--- DATA SHOWN ---
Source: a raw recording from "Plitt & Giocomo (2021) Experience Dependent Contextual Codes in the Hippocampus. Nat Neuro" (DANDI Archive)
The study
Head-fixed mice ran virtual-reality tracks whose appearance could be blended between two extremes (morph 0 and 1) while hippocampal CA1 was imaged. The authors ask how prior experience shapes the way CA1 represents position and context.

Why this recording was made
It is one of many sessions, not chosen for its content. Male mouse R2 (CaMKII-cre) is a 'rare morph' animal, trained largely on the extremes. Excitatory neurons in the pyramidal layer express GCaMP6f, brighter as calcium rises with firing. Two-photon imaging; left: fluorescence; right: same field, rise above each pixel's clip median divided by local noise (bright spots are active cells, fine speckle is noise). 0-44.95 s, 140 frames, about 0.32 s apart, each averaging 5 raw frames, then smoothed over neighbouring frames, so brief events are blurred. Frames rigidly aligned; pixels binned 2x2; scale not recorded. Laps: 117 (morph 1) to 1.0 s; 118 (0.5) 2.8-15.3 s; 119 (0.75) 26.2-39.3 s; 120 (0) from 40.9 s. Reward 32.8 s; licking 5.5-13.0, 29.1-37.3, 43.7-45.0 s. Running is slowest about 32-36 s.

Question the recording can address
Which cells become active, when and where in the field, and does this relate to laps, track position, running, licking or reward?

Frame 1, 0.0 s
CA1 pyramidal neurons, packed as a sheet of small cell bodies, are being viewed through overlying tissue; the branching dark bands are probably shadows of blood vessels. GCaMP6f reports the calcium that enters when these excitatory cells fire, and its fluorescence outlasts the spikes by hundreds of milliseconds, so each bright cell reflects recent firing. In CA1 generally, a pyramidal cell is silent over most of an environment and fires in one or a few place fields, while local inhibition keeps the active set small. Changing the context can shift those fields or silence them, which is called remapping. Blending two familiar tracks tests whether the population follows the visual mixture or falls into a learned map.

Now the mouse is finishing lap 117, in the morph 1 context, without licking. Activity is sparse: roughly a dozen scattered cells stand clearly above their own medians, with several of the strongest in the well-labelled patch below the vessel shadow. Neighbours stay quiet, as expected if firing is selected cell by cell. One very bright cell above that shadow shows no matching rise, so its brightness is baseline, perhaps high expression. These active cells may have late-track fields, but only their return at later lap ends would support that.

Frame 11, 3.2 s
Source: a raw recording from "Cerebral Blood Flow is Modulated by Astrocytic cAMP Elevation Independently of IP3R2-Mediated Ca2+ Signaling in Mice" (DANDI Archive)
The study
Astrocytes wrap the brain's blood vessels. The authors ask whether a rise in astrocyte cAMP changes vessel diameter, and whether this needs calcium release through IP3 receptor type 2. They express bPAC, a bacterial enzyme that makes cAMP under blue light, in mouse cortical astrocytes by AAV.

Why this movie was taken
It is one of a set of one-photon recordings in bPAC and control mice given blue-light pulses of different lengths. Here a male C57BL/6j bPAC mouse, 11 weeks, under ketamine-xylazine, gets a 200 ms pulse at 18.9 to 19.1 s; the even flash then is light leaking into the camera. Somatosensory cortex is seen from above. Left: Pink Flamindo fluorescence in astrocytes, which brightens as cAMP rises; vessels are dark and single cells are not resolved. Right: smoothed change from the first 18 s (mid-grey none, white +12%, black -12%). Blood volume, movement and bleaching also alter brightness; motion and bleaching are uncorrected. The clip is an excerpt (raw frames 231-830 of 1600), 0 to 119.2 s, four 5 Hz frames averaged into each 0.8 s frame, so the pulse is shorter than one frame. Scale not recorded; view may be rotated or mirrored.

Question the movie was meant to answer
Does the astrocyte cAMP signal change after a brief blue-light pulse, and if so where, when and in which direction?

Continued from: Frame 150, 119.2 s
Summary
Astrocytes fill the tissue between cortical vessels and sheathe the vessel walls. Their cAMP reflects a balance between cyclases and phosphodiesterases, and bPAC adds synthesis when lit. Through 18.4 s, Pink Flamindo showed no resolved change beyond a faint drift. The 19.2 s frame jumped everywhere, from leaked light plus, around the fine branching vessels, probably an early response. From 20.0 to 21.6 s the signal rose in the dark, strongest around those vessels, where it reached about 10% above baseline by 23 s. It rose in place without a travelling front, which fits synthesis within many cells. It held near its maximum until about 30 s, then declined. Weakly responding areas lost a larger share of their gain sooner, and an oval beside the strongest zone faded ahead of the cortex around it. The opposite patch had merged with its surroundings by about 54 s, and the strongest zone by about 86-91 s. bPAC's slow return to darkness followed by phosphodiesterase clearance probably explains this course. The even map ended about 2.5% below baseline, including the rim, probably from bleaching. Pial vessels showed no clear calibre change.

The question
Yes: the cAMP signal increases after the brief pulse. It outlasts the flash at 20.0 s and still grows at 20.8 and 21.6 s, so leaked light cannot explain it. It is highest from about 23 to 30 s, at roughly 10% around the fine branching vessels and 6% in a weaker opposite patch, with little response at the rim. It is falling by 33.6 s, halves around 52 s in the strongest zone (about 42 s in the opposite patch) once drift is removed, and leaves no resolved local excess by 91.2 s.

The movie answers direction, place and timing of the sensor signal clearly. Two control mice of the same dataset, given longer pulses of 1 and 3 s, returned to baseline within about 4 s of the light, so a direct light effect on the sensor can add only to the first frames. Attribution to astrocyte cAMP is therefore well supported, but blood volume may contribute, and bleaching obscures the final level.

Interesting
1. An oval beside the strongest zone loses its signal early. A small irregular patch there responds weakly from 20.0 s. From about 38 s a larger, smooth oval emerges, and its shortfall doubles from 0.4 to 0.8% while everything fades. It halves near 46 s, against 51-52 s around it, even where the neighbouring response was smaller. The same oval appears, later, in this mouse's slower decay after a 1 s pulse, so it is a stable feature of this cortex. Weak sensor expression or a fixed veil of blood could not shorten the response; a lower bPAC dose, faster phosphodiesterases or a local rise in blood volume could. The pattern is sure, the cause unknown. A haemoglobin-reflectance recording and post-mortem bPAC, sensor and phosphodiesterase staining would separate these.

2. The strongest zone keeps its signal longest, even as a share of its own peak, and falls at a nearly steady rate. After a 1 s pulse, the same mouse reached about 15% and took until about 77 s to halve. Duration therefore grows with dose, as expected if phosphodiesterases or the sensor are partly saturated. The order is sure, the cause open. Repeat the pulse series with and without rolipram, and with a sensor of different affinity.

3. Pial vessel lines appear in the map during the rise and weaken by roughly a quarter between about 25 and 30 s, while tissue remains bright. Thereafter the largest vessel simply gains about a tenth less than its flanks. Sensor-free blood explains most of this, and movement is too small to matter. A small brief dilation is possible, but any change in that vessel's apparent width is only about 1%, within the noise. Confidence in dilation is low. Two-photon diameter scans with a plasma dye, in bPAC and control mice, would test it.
---
TASK
Copy each entry above exactly, character for character.

SOLVED EXERCISE
Source: a raw recording from "Plitt & Giocomo (2021) Experience Dependent Contextual Codes in the Hippocampus. Nat Neuro" (DANDI Archive)
The study
Head-fixed mice ran virtual-reality tracks whose appearance could be blended between two extremes (morph 0 and 1) while hippocampal CA1 was imaged. The authors ask how prior experience shapes the way CA1 represents position and context.

Why this recording was made
It is one of many sessions, not chosen for its content. Male mouse R2 (CaMKII-cre) is a 'rare morph' animal, trained largely on the extremes. Excitatory neurons in the pyramidal layer express GCaMP6f, brighter as calcium rises with firing. Two-photon imaging; left: fluorescence; right: same field, rise above each pixel's clip median divided by local noise (bright spots are active cells, fine speckle is noise). 0-44.95 s, 140 frames, about 0.32 s apart, each averaging 5 raw frames, then smoothed over neighbouring frames, so brief events are blurred. Frames rigidly aligned; pixels binned 2x2; scale not recorded. Laps: 117 (morph 1) to 1.0 s; 118 (0.5) 2.8-15.3 s; 119 (0.75) 26.2-39.3 s; 120 (0) from 40.9 s. Reward 32.8 s; licking 5.5-13.0, 29.1-37.3, 43.7-45.0 s. Running is slowest about 32-36 s.

Question the recording can address
Which cells become active, when and where in the field, and does this relate to laps, track position, running, licking or reward?

Frame 1, 0.0 s
CA1 pyramidal neurons, packed as a sheet of small cell bodies, are being viewed through overlying tissue; the branching dark bands are probably shadows of blood vessels. GCaMP6f reports the calcium that enters when these excitatory cells fire, and its fluorescence outlasts the spikes by hundreds of milliseconds, so each bright cell reflects recent firing. In CA1 generally, a pyramidal cell is silent over most of an environment and fires in one or a few place fields, while local inhibition keeps the active set small. Changing the context can shift those fields or silence them, which is called remapping. Blending two familiar tracks tests whether the population follows the visual mixture or falls into a learned map.

Now the mouse is finishing lap 117, in the morph 1 context, without licking. Activity is sparse: roughly a dozen scattered cells stand clearly above their own medians, with several of the strongest in the well-labelled patch below the vessel shadow. Neighbours stay quiet, as expected if firing is selected cell by cell. One very bright cell above that shadow shows no matching rise, so its brightness is baseline, perhaps high expression. These active cells may have late-track fields, but only their return at later lap ends would support that.

Frame 11, 3.2 s
Source: a raw recording from "Cerebral Blood Flow is Modulated by Astrocytic cAMP Elevation Independently of IP3R2-Mediated Ca2+ Signaling in Mice" (DANDI Archive)
The study
Astrocytes wrap the brain's blood vessels. The authors ask whether a rise in astrocyte cAMP changes vessel diameter, and whether this needs calcium release through IP3 receptor type 2. They express bPAC, a bacterial enzyme that makes cAMP under blue light, in mouse cortical astrocytes by AAV.

Why this movie was taken
It is one of a set of one-photon recordings in bPAC and control mice given blue-light pulses of different lengths. Here a male C57BL/6j bPAC mouse, 11 weeks, under ketamine-xylazine, gets a 200 ms pulse at 18.9 to 19.1 s; the even flash then is light leaking into the camera. Somatosensory cortex is seen from above. Left: Pink Flamindo fluorescence in astrocytes, which brightens as cAMP rises; vessels are dark and single cells are not resolved. Right: smoothed change from the first 18 s (mid-grey none, white +12%, black -12%). Blood volume, movement and bleaching also alter brightness; motion and bleaching are uncorrected. The clip is an excerpt (raw frames 231-830 of 1600), 0 to 119.2 s, four 5 Hz frames averaged into each 0.8 s frame, so the pulse is shorter than one frame. Scale not recorded; view may be rotated or mirrored.

Question the movie was meant to answer
Does the astrocyte cAMP signal change after a brief blue-light pulse, and if so where, when and in which direction?

Continued from: Frame 150, 119.2 s
Summary
Astrocytes fill the tissue between cortical vessels and sheathe the vessel walls. Their cAMP reflects a balance between cyclases and phosphodiesterases, and bPAC adds synthesis when lit. Through 18.4 s, Pink Flamindo showed no resolved change beyond a faint drift. The 19.2 s frame jumped everywhere, from leaked light plus, around the fine branching vessels, probably an early response. From 20.0 to 21.6 s the signal rose in the dark, strongest around those vessels, where it reached about 10% above baseline by 23 s. It rose in place without a travelling front, which fits synthesis within many cells. It held near its maximum until about 30 s, then declined. Weakly responding areas lost a larger share of their gain sooner, and an oval beside the strongest zone faded ahead of the cortex around it. The opposite patch had merged with its surroundings by about 54 s, and the strongest zone by about 86-91 s. bPAC's slow return to darkness followed by phosphodiesterase clearance probably explains this course. The even map ended about 2.5% below baseline, including the rim, probably from bleaching. Pial vessels showed no clear calibre change.

The question
Yes: the cAMP signal increases after the brief pulse. It outlasts the flash at 20.0 s and still grows at 20.8 and 21.6 s, so leaked light cannot explain it. It is highest from about 23 to 30 s, at roughly 10% around the fine branching vessels and 6% in a weaker opposite patch, with little response at the rim. It is falling by 33.6 s, halves around 52 s in the strongest zone (about 42 s in the opposite patch) once drift is removed, and leaves no resolved local excess by 91.2 s.

The movie answers direction, place and timing of the sensor signal clearly. Two control mice of the same dataset, given longer pulses of 1 and 3 s, returned to baseline within about 4 s of the light, so a direct light effect on the sensor can add only to the first frames. Attribution to astrocyte cAMP is therefore well supported, but blood volume may contribute, and bleaching obscures the final level.

Interesting
1. An oval beside the strongest zone loses its signal early. A small irregular patch there responds weakly from 20.0 s. From about 38 s a larger, smooth oval emerges, and its shortfall doubles from 0.4 to 0.8% while everything fades. It halves near 46 s, against 51-52 s around it, even where the neighbouring response was smaller. The same oval appears, later, in this mouse's slower decay after a 1 s pulse, so it is a stable feature of this cortex. Weak sensor expression or a fixed veil of blood could not shorten the response; a lower bPAC dose, faster phosphodiesterases or a local rise in blood volume could. The pattern is sure, the cause unknown. A haemoglobin-reflectance recording and post-mortem bPAC, sensor and phosphodiesterase staining would separate these.

2. The strongest zone keeps its signal longest, even as a share of its own peak, and falls at a nearly steady rate. After a 1 s pulse, the same mouse reached about 15% and took until about 77 s to halve. Duration therefore grows with dose, as expected if phosphodiesterases or the sensor are partly saturated. The order is sure, the cause open. Repeat the pulse series with and without rolipram, and with a sensor of different affinity.

3. Pial vessel lines appear in the map during the rise and weaken by roughly a quarter between about 25 and 30 s, while tissue remains bright. Thereafter the largest vessel simply gains about a tenth less than its flanks. Sensor-free blood explains most of this, and movement is too small to matter. A small brief dilation is possible, but any change in that vessel's apparent width is only about 1%, within the noise. Confidence in dilation is low. Two-photon diameter scans with a plasma dye, in bPAC and control mice, would test it.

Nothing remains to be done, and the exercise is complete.